- **THE DATA**
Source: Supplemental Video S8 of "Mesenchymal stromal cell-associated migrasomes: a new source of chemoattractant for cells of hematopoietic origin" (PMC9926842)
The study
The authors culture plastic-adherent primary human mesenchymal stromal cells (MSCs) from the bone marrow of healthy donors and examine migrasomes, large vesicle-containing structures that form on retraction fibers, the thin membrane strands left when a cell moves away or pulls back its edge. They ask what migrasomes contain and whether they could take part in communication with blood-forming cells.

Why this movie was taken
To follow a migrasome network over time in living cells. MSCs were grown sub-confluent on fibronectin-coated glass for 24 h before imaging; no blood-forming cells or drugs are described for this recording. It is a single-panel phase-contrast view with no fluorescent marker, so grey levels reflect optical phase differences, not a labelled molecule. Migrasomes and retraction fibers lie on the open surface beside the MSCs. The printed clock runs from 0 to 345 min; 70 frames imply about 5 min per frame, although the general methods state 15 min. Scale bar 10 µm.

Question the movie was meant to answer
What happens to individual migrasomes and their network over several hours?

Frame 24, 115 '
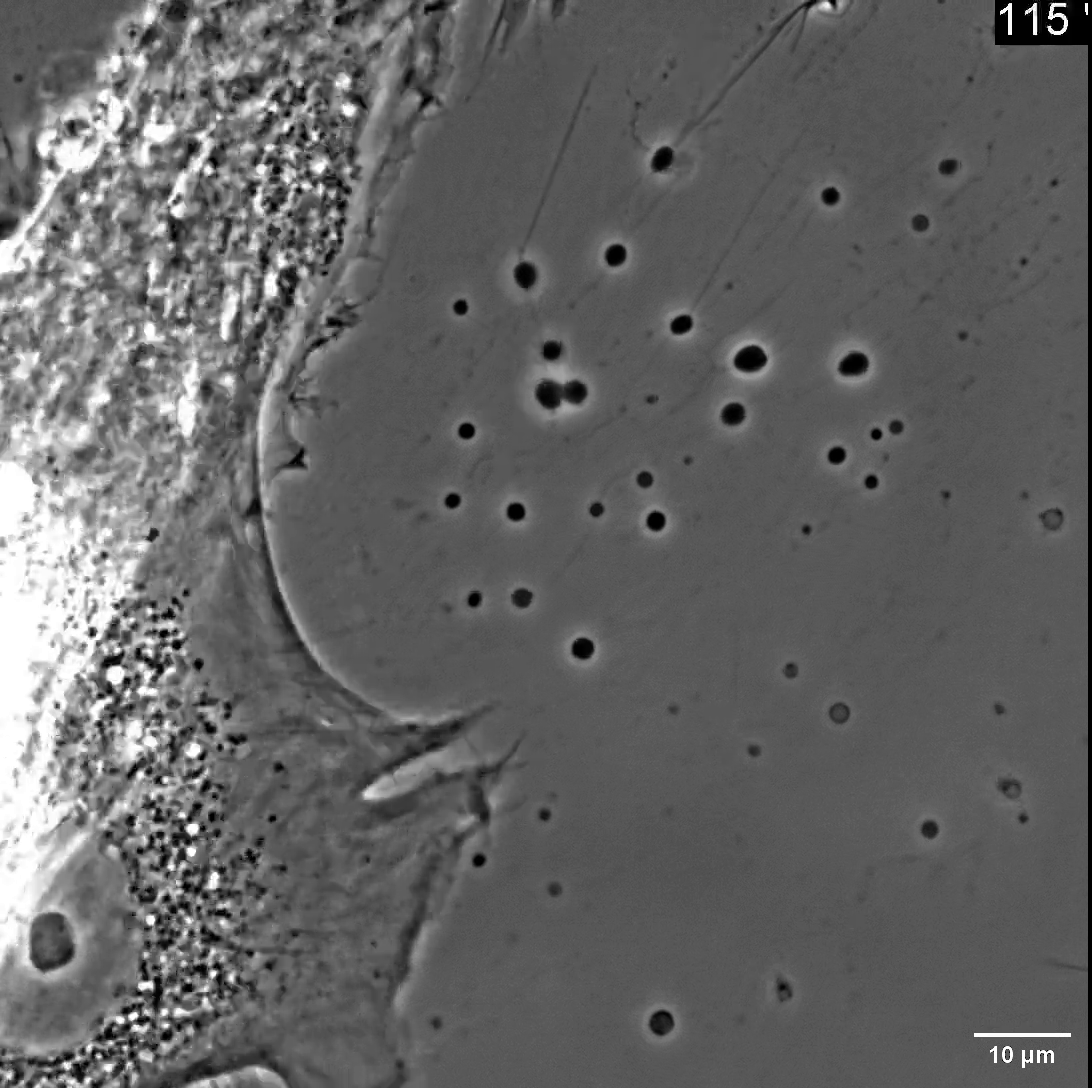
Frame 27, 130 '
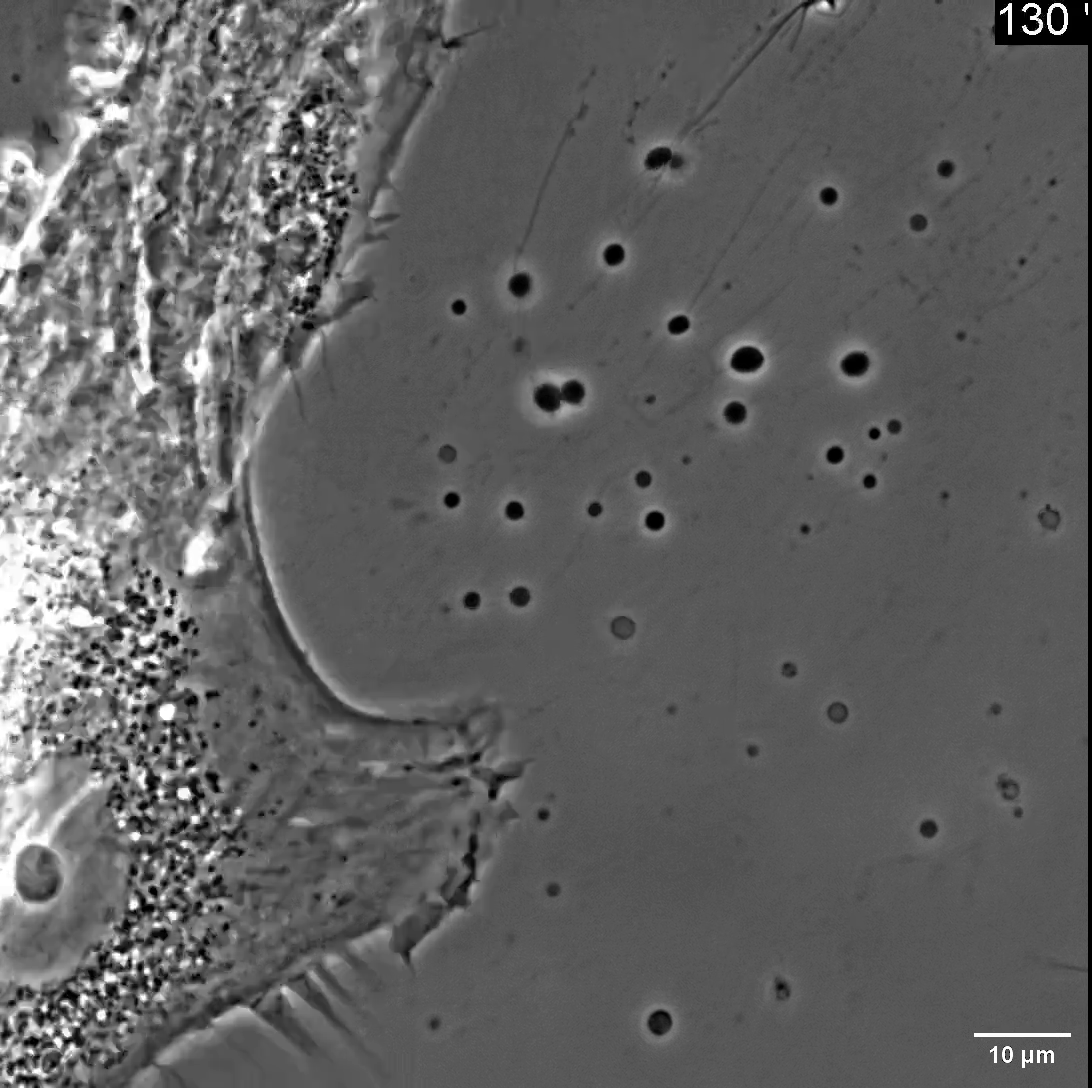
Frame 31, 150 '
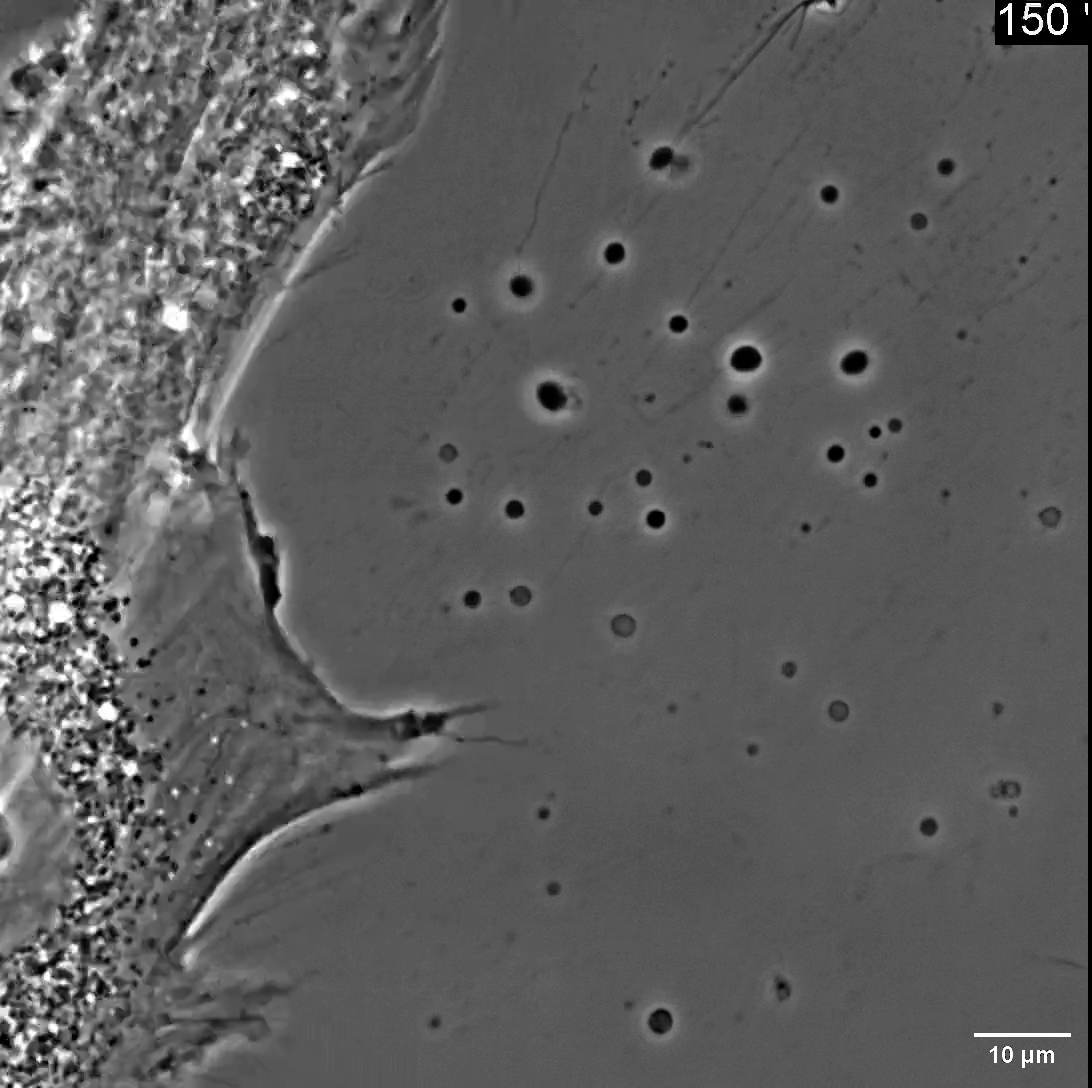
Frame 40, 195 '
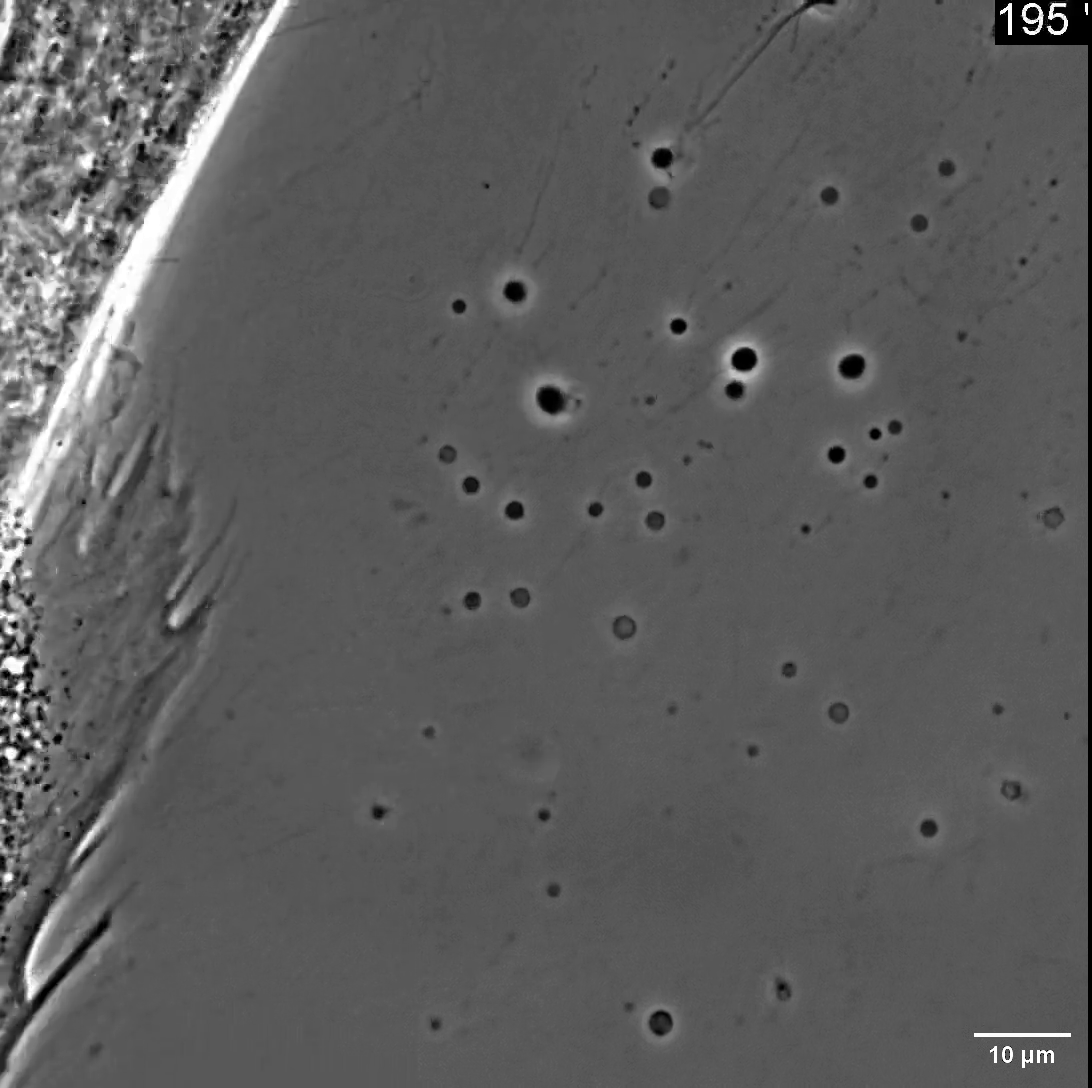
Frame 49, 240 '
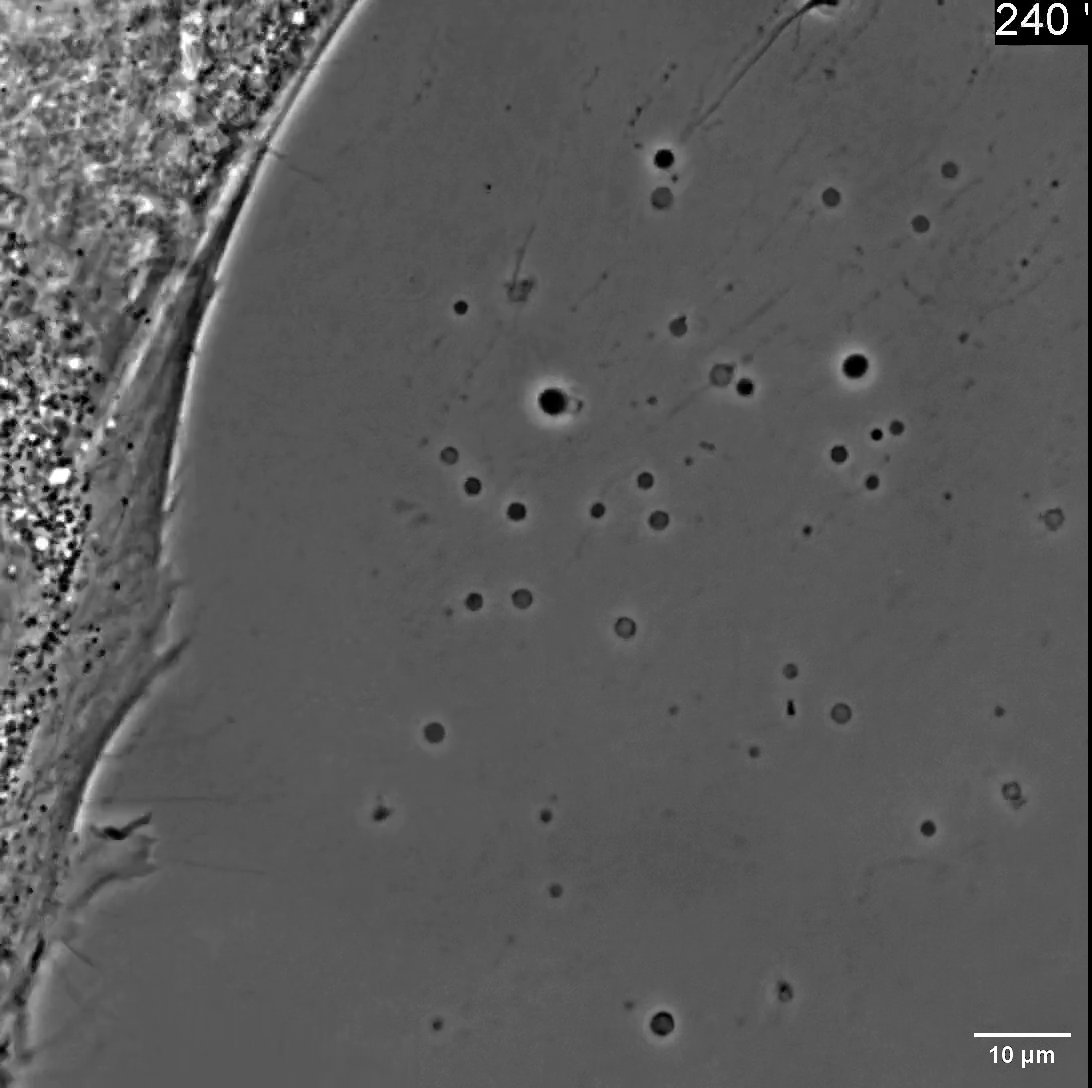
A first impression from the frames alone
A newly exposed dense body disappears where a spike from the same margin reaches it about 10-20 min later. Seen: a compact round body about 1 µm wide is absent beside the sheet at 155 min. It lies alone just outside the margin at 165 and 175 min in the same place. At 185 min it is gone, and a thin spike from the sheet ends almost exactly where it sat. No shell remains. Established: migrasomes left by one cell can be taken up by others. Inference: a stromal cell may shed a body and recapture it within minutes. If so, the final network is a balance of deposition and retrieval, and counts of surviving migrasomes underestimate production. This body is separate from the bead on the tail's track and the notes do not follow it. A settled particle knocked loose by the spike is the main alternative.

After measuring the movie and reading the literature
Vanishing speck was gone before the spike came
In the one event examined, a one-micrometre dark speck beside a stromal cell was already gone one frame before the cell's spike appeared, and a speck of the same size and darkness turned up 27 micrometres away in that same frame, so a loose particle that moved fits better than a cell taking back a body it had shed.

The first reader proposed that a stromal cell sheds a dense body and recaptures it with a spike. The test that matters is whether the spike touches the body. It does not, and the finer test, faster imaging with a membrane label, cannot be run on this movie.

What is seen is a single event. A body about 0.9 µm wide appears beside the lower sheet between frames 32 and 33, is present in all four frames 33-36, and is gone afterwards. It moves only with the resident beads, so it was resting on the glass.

- **THE PROBLEM**
Make an exact copy of the lines above, starting at the line that contains "Frame 40, 195 '" and running through the final line of the entries. Omit the pictures.

- **ANSWER SPACE**
Frame 40, 195 '
Frame 49, 240 '
A first impression from the frames alone
A newly exposed dense body disappears where a spike from the same margin reaches it about 10-20 min later. Seen: a compact round body about 1 µm wide is absent beside the sheet at 155 min. It lies alone just outside the margin at 165 and 175 min in the same place. At 185 min it is gone, and a thin spike from the sheet ends almost exactly where it sat. No shell remains. Established: migrasomes left by one cell can be taken up by others. Inference: a stromal cell may shed a body and recapture it within minutes. If so, the final network is a balance of deposition and retrieval, and counts of surviving migrasomes underestimate production. This body is separate from the bead on the tail's track and the notes do not follow it. A settled particle knocked loose by the spike is the main alternative.

After measuring the movie and reading the literature
Vanishing speck was gone before the spike came
In the one event examined, a one-micrometre dark speck beside a stromal cell was already gone one frame before the cell's spike appeared, and a speck of the same size and darkness turned up 27 micrometres away in that same frame, so a loose particle that moved fits better than a cell taking back a body it had shed.

The first reader proposed that a stromal cell sheds a dense body and recaptures it with a spike. The test that matters is whether the spike touches the body. It does not, and the finer test, faster imaging with a membrane label, cannot be run on this movie.

What is seen is a single event. A body about 0.9 µm wide appears beside the lower sheet between frames 32 and 33, is present in all four frames 33-36, and is gone afterwards. It moves only with the resident beads, so it was resting on the glass.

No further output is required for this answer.